Dataset records:
▼

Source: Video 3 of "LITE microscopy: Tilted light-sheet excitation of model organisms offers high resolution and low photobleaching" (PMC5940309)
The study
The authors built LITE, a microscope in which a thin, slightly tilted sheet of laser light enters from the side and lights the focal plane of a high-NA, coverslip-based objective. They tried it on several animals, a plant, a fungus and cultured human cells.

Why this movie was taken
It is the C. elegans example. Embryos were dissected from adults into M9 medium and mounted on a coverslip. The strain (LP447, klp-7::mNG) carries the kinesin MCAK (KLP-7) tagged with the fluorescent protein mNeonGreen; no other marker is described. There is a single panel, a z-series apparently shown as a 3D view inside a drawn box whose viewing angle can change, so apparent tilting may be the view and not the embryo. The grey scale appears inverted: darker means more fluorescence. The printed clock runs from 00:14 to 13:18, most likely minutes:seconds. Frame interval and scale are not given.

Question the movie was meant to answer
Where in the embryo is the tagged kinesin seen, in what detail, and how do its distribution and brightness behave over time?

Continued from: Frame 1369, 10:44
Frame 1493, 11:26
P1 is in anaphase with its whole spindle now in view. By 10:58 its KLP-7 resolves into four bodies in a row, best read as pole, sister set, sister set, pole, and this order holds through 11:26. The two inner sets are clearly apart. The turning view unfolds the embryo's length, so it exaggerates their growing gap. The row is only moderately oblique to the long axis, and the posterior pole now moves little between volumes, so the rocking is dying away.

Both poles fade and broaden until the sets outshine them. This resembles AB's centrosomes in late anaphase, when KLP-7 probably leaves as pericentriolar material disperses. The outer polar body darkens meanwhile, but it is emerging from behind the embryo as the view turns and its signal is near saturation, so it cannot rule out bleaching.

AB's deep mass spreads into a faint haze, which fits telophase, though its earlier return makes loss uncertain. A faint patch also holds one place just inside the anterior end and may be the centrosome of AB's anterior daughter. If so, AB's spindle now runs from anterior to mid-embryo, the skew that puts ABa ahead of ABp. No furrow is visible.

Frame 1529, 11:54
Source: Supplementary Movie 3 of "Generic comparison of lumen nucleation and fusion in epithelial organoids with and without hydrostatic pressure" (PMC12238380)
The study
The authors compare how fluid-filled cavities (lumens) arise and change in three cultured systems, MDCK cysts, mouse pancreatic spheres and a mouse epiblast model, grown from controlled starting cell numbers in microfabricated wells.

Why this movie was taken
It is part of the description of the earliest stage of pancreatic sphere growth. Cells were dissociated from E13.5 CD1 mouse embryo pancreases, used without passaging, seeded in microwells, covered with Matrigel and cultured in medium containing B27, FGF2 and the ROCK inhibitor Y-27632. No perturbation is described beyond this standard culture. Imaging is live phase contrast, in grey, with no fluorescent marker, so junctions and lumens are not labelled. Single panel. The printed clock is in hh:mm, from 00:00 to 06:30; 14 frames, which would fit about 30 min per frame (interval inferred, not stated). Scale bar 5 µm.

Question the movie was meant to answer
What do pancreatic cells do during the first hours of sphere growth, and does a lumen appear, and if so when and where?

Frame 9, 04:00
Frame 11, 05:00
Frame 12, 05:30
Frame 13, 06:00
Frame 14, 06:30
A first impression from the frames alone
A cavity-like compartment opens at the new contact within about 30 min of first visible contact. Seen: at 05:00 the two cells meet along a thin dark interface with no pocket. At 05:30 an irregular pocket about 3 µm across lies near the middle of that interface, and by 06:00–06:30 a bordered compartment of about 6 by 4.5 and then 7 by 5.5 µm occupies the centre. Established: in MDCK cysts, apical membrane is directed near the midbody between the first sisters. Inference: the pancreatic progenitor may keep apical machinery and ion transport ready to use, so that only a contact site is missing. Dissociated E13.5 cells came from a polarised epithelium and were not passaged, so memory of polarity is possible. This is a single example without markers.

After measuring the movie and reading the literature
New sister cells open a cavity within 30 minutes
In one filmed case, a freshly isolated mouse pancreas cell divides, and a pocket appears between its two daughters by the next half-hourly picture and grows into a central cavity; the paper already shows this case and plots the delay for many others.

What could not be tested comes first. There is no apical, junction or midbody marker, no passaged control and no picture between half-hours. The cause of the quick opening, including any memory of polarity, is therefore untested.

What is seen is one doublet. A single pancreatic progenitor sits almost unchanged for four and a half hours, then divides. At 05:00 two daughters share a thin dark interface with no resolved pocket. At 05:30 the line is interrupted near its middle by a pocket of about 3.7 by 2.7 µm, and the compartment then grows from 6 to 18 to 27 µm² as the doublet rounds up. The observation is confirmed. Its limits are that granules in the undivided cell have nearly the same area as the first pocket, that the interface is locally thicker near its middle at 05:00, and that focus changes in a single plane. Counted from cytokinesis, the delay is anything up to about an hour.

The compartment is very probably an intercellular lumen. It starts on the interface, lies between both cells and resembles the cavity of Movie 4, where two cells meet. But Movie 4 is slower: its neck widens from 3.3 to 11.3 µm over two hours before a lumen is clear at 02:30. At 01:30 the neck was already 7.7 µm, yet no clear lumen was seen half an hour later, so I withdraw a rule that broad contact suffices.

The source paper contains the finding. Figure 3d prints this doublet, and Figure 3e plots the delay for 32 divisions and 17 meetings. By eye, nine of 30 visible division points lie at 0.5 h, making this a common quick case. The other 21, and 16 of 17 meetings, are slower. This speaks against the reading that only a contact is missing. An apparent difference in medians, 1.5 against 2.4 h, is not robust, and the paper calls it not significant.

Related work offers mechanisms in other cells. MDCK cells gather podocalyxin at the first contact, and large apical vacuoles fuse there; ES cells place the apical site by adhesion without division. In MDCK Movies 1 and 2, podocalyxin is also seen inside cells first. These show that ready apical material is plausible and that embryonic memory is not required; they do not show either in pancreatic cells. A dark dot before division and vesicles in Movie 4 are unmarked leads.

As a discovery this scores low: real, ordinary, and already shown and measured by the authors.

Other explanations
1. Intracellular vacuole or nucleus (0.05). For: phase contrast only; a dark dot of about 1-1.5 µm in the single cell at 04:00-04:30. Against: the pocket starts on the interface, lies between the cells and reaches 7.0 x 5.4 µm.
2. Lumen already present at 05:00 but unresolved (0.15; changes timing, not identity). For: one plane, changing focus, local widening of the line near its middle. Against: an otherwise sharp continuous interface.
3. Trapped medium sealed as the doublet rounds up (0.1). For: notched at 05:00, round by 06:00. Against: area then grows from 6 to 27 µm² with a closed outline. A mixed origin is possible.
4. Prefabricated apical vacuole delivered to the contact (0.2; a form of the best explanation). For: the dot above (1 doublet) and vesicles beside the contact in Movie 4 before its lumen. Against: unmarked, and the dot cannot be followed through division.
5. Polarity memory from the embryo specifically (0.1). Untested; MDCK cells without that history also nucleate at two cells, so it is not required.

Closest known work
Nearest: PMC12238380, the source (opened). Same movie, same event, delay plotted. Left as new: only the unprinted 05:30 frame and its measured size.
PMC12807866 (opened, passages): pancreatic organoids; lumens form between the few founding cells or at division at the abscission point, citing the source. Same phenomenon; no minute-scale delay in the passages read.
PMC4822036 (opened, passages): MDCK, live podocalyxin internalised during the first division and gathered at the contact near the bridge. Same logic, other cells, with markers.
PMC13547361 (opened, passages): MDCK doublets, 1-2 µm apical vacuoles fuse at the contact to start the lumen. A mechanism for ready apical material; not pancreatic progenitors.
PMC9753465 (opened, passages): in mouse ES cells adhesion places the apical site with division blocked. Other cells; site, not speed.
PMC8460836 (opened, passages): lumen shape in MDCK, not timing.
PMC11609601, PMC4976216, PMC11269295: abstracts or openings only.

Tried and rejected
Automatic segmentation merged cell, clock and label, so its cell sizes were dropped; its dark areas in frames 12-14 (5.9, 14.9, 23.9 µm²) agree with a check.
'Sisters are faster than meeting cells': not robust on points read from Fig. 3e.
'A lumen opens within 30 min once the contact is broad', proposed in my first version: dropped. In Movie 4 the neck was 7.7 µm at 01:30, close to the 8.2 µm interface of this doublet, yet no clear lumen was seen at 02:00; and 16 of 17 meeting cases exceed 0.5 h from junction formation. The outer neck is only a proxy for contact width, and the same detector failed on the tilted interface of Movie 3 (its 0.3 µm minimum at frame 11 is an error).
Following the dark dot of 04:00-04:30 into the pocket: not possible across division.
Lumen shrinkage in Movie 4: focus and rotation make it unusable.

▲

What needs to be done:
Of all the entries above, retype exactly the lines from the line with "The authors compare" to the line with "Frame 14, 06:30", both included, and no others.

Reply to the task:
The authors compare how fluid-filled cavities (lumens) arise and change in three cultured systems, MDCK cysts, mouse pancreatic spheres and a mouse epiblast model, grown from controlled starting cell numbers in microfabricated wells.

Why this movie was taken
It is part of the description of the earliest stage of pancreatic sphere growth. Cells were dissociated from E13.5 CD1 mouse embryo pancreases, used without passaging, seeded in microwells, covered with Matrigel and cultured in medium containing B27, FGF2 and the ROCK inhibitor Y-27632. No perturbation is described beyond this standard culture. Imaging is live phase contrast, in grey, with no fluorescent marker, so junctions and lumens are not labelled. Single panel. The printed clock is in hh:mm, from 00:00 to 06:30; 14 frames, which would fit about 30 min per frame (interval inferred, not stated). Scale bar 5 µm.

Question the movie was meant to answer
What do pancreatic cells do during the first hours of sphere growth, and does a lumen appear, and if so when and where?

Frame 9, 04:00
Frame 11, 05:00
Frame 12, 05:30
Frame 13, 06:00
Frame 14, 06:30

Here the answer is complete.